BPS Wilson Loops on S^2 at Higher Loops

TL;DR

This paper computes higher-loop vacuum expectation values of supersymmetric Wilson loops on S^2 in N=4 SYM, comparing results with 2D Yang-Mills theory, and explores their potential correspondence.

Contribution

It provides second and third order perturbative calculations of Wilson loops on S^2 in N=4 SYM and compares them with 2D Yang-Mills results, extending understanding of their relation.

Findings

Results consistent with 2D Yang-Mills in certain limits

Numerical evaluation supports theoretical predictions

Identifies limitations in matching higher-order terms

Abstract

We consider supersymmetric Wilson loops of the variety constructed by Drukker, Giombi, Ricci, and Trancanelli, whose spatial contours lie on a two-sphere.

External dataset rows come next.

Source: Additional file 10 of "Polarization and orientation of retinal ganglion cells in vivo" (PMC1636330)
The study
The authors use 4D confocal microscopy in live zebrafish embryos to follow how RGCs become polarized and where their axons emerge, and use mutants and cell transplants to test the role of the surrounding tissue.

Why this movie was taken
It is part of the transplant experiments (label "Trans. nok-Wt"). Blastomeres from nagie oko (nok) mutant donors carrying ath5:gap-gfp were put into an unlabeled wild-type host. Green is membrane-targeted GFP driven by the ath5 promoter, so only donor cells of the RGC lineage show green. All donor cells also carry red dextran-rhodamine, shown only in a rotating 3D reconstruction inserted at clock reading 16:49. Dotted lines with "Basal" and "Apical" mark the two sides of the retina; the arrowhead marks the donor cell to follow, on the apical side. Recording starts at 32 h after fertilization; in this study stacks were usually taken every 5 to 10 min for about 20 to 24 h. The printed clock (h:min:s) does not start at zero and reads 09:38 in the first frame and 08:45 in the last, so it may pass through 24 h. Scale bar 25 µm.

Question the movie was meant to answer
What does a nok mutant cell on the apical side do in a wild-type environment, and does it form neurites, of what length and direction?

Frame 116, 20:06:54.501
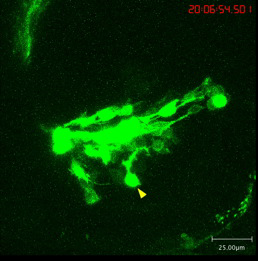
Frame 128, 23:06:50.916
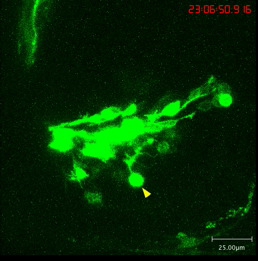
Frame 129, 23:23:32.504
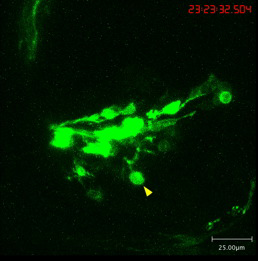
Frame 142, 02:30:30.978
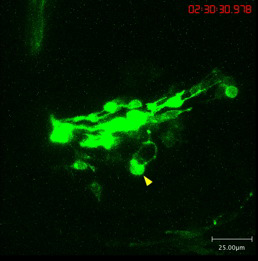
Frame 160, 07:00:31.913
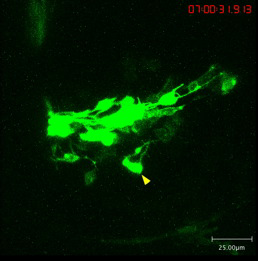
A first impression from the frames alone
The neurite curls back and nearly closes a ring, with a further branch inside it. Seen: from about 23:53 a distal branch hooks toward the soma. The outline is nearly closed by 00:45, at 01:30 a shorter branch crosses inside it, and at 02:30 a curved arm reaches the soma. New length therefore goes into a return path rather than outward. Known: neurites of one cell usually avoid each other. Inference: the cell may be wrapping an unlabelled or dim neighbouring soma like a basket, failing at self-avoidance, or growing round an obstacle. The inner branch fits a cage around a rounded object better than a flat loop. Overlap in depth is the main alternative.

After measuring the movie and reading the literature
A misplaced neuron's branch loops back onto itself
In one mutant retinal neuron stuck on the wrong side of a normal fish retina, a growing process bent back to its own cell body and outlined a cell-sized ring for about eight hours; the authors already say this process turns back to its cell.

What cannot be tested comes first. Every frame is a maximum projection, so neither contact between the arms nor a cell inside the ring can be shown. There is no movie of misplaced wild-type cells to compare.

What is seen concerns one cell. A nok mutant retinal ganglion cell on the apical side of a wild-type retina sends out a side arm at frame 129. The arm bends down by 130 and forms a C facing its own soma by 131. It nearly closes at 135, looks gapped by eye at 136-138, and meets the soma in projection from 139-140. A threshold test finds an enclosed hole in 26 of 28 later frames at its most lenient, but in 18 of 28 at its strictest. It also calls 137-138 closed, against my eye. The space is at most about 11 x 8 µm, near one cell, and narrows to a slit by the end. A brightness step at frame 129 did not make the ring, since growth continues after it. The 'inner branch' is clear in one frame and is mainly the arm's own tip.

Why the arm returns is untested. Growth round a neighbouring cell is plausible. The same cell makes two earlier partial C-shapes, and a dim body lies beside the neurite in frames 116-121. The ring interior is brighter than outside in 6 of 7 measurable frames. Against this, frame 141 shows no difference, most of those frames offer few pixels, blur was not modelled, and the dim body is hours earlier. Plain wandering of a neurite without a lamina to grow on remains a strong rival. Self-avoidance failure has no direct support.

One of five other movies shows something similar: in a nok morphant, a short-lived hoop where two cells overlap and a process arching onto its own axon. None shows a comparable lasting ring, though four were only sampled.

The source paper already reports the core event. The Figure 10e legend says this neurite turns back to its cell and cites this movie. Figure 7c shows a looping nok axon, and the Figure 8b legend describes a has neurite turning back. PMC3087191 supplies the likely setting, unstable neurites without Laminin. What is left is the ring's size and duration in one cell. My thought that folding hides a long neurite does not hold in projection: about 26 µm is under the three-cell-diameter limit.

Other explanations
1. Overlap in depth without touching. For: maximum projection, no z-stack. Against: the outline persists as it moves and narrows with the soma (hole in 26 of 28 frames). 0.2 for the ring as a whole; true membrane contact remains unknown.
2. Undirected wandering of a Stage 2-like neurite with no object inside. For: later narrowing; frame 141 interior equals outside; other short neurites come and go in this cell. Against: cell-sized, smooth outline. 0.3.
3. Failed self-avoidance. For: one cell's processes stay together for hours. Against: no contact or molecular evidence. Untested. 0.1.
4. Outline of another dim donor cell. Against: it grows from a moving tip and is gapped first (frames 129-135). 0.07.
5. Phagocytic cup. Against: no debris or death marker. 0.05.
6. Display step at 129 as sole cause: excluded by later growth.
These are not all mutually exclusive.

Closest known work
PMC1636330 (opened; the source) is nearest: the same cell and the same turn-back in the Figure 10e legend, a looping nok axon in 7c, and a has neurite turning back in 8b. Left as new: only the size, near-closure and roughly 8 h duration of the ring in 1 cell.
PMC3087191 (passages opened): RGCs without Laminin alpha1 extend and retract transient neurites in a Stage 2 phase. Same kind of cause; no returning ring in the passages read.
PMC4548410 and PMC2959082 (abstracts only): self-avoidance in other cell types; background leads, not tests.

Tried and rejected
Ring made by the splice: rejected. Inner branch as a cage: rejected, clear in 1 frame and mainly the arm's own tip. Interior brightness as proof of a cell: not accepted, frame 141 goes against it and blur was not modelled. Hidden long neurite: about 26 µm without the soma side, under the limit. Red 3D view: not usable, about 7 h before the ring. Title and abstract searches found no direct match.

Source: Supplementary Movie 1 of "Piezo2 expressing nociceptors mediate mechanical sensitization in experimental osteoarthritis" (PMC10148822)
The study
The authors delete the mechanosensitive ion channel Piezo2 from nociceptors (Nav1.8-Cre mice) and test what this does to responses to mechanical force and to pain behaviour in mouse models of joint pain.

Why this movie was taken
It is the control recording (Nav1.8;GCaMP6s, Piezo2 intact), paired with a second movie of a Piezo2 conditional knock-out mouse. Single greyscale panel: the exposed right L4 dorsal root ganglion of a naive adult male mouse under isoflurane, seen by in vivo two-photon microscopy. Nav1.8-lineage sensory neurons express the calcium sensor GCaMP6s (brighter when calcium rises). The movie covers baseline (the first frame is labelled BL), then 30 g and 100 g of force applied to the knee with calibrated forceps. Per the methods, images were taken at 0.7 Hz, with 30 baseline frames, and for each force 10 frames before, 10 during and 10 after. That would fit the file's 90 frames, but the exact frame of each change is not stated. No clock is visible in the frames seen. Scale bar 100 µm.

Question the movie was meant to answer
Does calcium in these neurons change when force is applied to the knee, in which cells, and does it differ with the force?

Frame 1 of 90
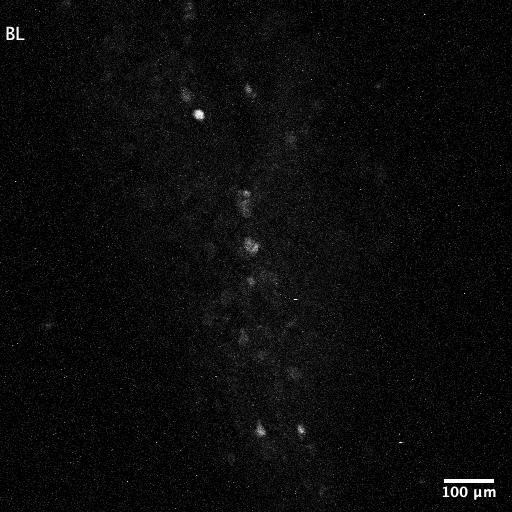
The L4 dorsal root ganglion holds the cell bodies of sensory neurons that each send one axon branch out to the hindlimb and another into the spinal cord. Nav1.8-lineage cells, mostly nociceptors, carry GCaMP6s here. When force deforms a knee ending, mechanosensitive channels such as Piezo2 are thought to let cations in and depolarise it. If threshold is reached, sodium channels including Nav1.8 drive spikes toward the cord. Spikes also invade the soma, where voltage-gated calcium channels open, so somatic GCaMP6s reports firing that began centimetres away. The experiment asks which somata respond to 30 g and 100 g with Piezo2 intact; since L4 also serves skin and muscle, probably only a minority will be knee afferents.

At baseline the ganglion looks largely quiet. Most labelled neurons are barely above background, as expected if low resting calcium keeps GCaMP6s dim, and they are probably more numerous than they appear. A few somata, roughly 20–30 µm across and so of small to medium size, stand out, including one very bright cell and a dimmer pair at the opposite end of the field. These could be firing spontaneously, expressing more sensor, lying better in focus or, for the brightest, holding abnormally high calcium; one frame cannot separate these.

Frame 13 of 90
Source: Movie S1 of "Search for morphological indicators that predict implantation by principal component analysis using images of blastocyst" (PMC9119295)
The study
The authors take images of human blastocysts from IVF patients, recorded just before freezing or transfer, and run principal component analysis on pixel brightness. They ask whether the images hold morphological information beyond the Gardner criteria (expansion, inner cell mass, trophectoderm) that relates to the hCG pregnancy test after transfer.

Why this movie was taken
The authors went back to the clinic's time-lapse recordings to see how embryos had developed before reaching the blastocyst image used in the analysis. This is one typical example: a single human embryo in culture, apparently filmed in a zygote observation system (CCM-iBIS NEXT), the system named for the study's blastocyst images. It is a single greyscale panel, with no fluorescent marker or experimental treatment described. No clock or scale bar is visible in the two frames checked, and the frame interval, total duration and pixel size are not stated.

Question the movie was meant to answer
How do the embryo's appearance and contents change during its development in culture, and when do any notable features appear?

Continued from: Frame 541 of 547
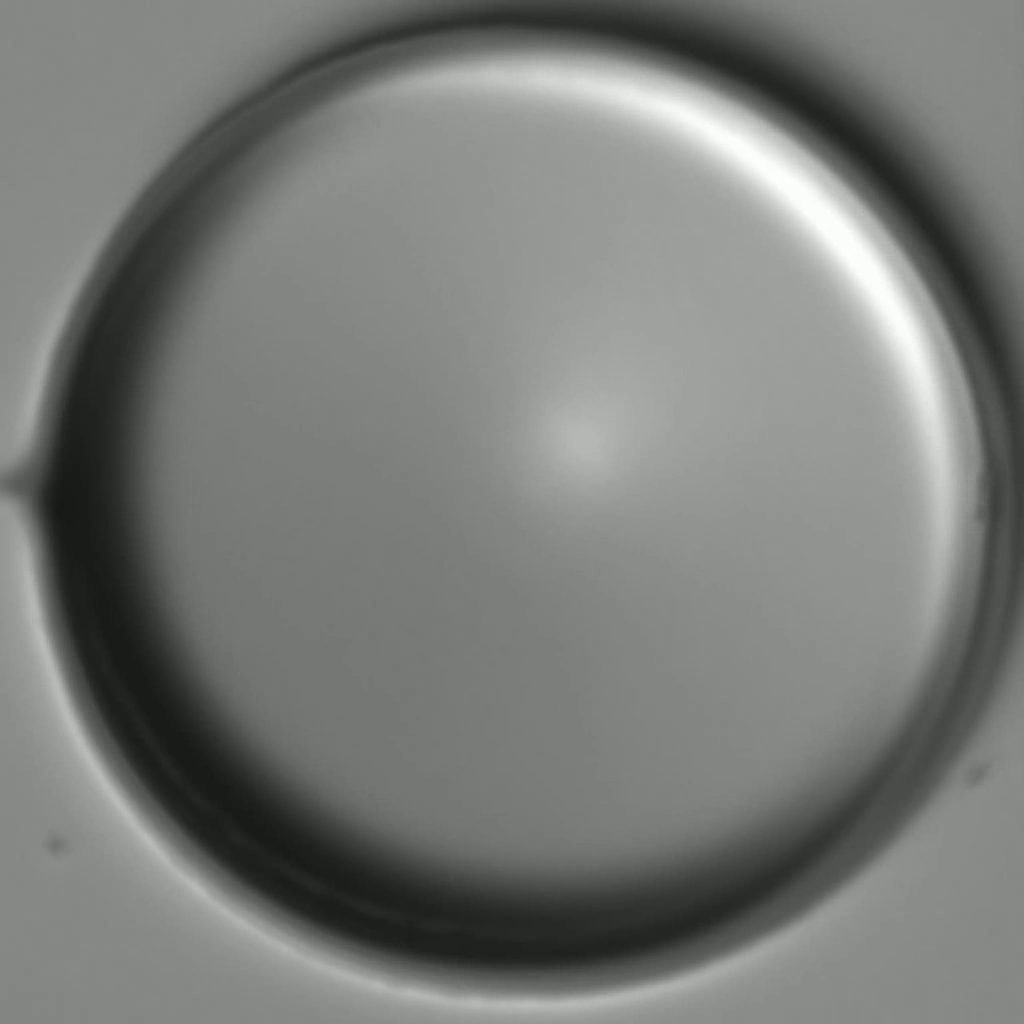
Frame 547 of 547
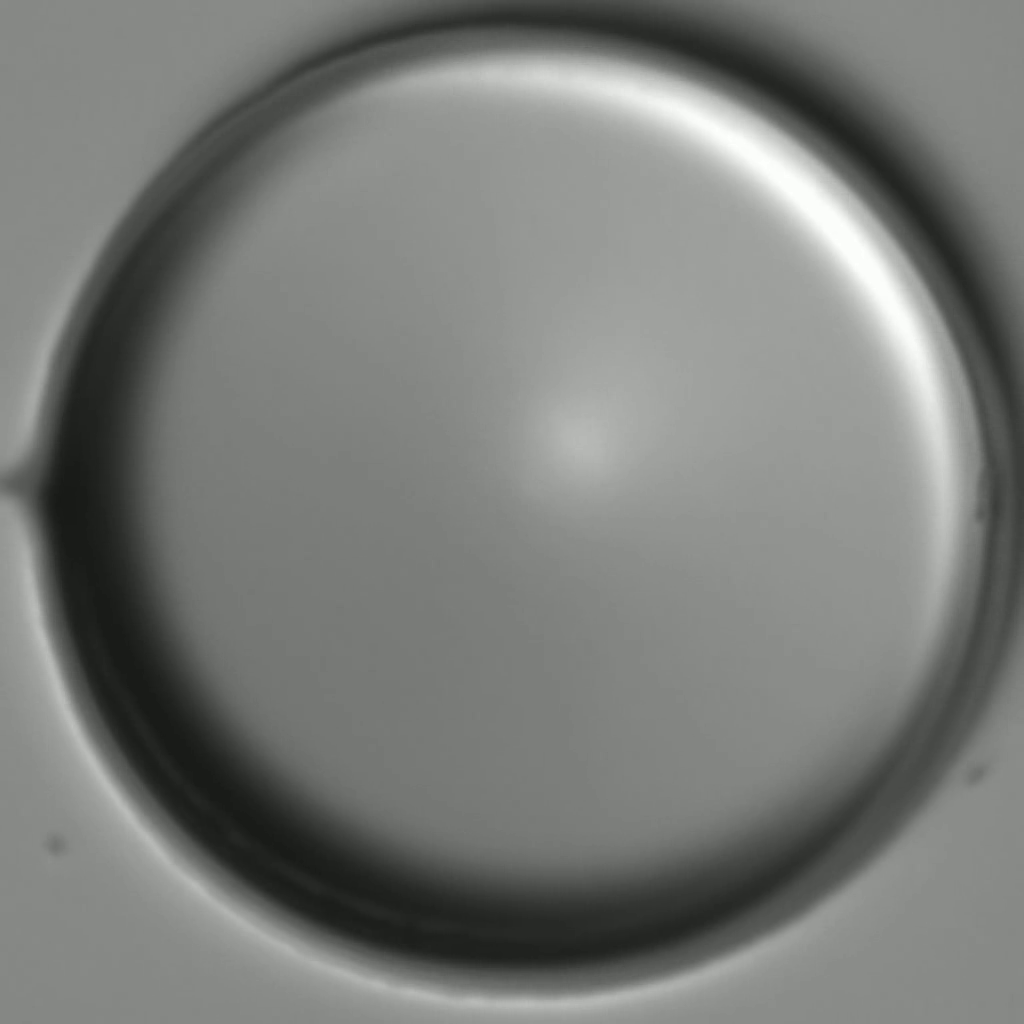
The embryo is still absent when the recording ends: from frame 541 to 547 the well holds no cells, zona or fragments, and nothing biological happens. The embryo was therefore not seen to return, which remains best explained by removal for freezing or transfer.

For the movie's question, the embryo's record runs from one cell to the expanded, unhatched blastocyst of frame 366. Its fragments arose early, beside the first furrow at frames 4 to 6, and more were shed in later divisions. Blastomere borders dissolved as it partly compacted around frames 283 to 295, leaving fragments and at least one cell outside, and fluid spaces opened from about frame 322. The internal clump was in view by about frame 351, and its strands toward the wall sharpened from frame 360, during expansion; whether it is inner cell mass, folded trophectoderm or trapped fragments is unresolved, as is any link between these features and implantation.

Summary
A human preimplantation embryo divides a large egg without growing, using maternal stores before its own genome takes over, then bonds its cells into a pumping epithelium. This one was a single cell at frame 1, with probable polar bodies, and was already in its first mitosis: it furrowed at frame 3, shed fragments by frames 4–6 and was two cells by about frame 9. Both cells divided at frames 48–52, and staggered waves followed at frames 127–139 and 226–268, separated by long interphases. By frame 281 small cells overlapped too much to count, with fragments mostly at the edge. Blastomere borders dissolved at frames 283–295, as in E-cadherin-driven compaction, leaving fragments and at least one cell outside; rounded outlines returned at frames 311–316. Spaces opened from about frame 322 and formed a large blastocoel by frame 339, probably through Na⁺/K⁺-ATPase-driven fluid entry. The embryo widened without collapsing, by about a tenth between frames 351 and 365, as the trophectoderm stretched and thinned the zona. The blastocyst was last seen, unhatched, at frame 366. The later blank fields (frames 367, 452–453) and empty wells most likely reflect its removal and dish handling.

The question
The movie answers this partly. It clearly orders the main changes: one cell (frame 1), cleavage with fragments (frames 3–9), further divisions (frames 48–268), partial compaction (frames 283–295), cavitation (frames 322–339) and expansion (frames 351–366). The contents went from evenly granular cytoplasm to crowded cells and fragments, then to a fluid cavity with a granular crescent and, by about frame 351, a clump whose strands toward the wall sharpened from frame 360. The frame interval is unstated; if this embryo were typical, with about 77 hours from two cells to a blastocyst pressing on its zona (PMC7365527), one frame would be very roughly a quarter of an hour. One focal plane leaves cell counts and the inner cell mass uncertain. Frames 367–547 add no developmental information, and one embryo cannot link any feature to implantation.

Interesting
First, the strands between the clump and the wall (frames 357–366) could be cytoplasmic bridges linking inner cell mass and trophectoderm, or cells stretched as the cavity grew. Such strings are common in human blastocysts and in one study went with higher pregnancy rates (PMC9366165). I am moderately sure they are real structures, but unsure what they are. Focal stacks, with membrane dye and NANOG and CDX2 staining in donated embryos, would tell.

Second, rounded outlines reappeared after compaction (frames 311–316), just before cavitation. This could be partial decompaction, or cells rounding for mitosis; my confidence is low. Chromatin and E-cadherin imaging in research embryos would separate these.

Third, fragments arose with the first cleavage, and the fragment-rich side later showed two layers, lobed material outside a smooth lining, before becoming the crescent, whose faint border suggests intact cells. Fragments may have been absorbed, hidden or displaced, or excluded cells may have joined the wall. I am confident of the early onset, but not of the fragments' fate. Three-dimensional tracking with membrane and DNA labels would follow it, and sequencing could test whether fragments carry chromosomes.

Working to second order in the 't Hooft coupling in planar N=4 Supersymmetric Yang-Mills Theory (SYM), we compute the vacuum expectation value of a wavy-latitude and of a loop composed of two longitudes. We evaluate the resulting integrals numerically and find that the results are consistent with the zero-instanton sector calculation of Wilson loops in 2-d Yang-Mills on S^2 performed by Bassetto and Griguolo. We also consider the connected correlator of two distinct latitudes to third order in the 't Hooft coupling in planar N=4 SYM. We compare the result in the limit where the latitudes become coincident to a perturbative calculation in 2-d Yang-Mills on S^2 using a light-cone Wu-Mandelstam-Leibbrandt prescription. We are not able to calculate the SYM result at the required order in the separation between the latitudes necessary for a match with 2-d Yang-Mills; the result, however, does not preclude such a match.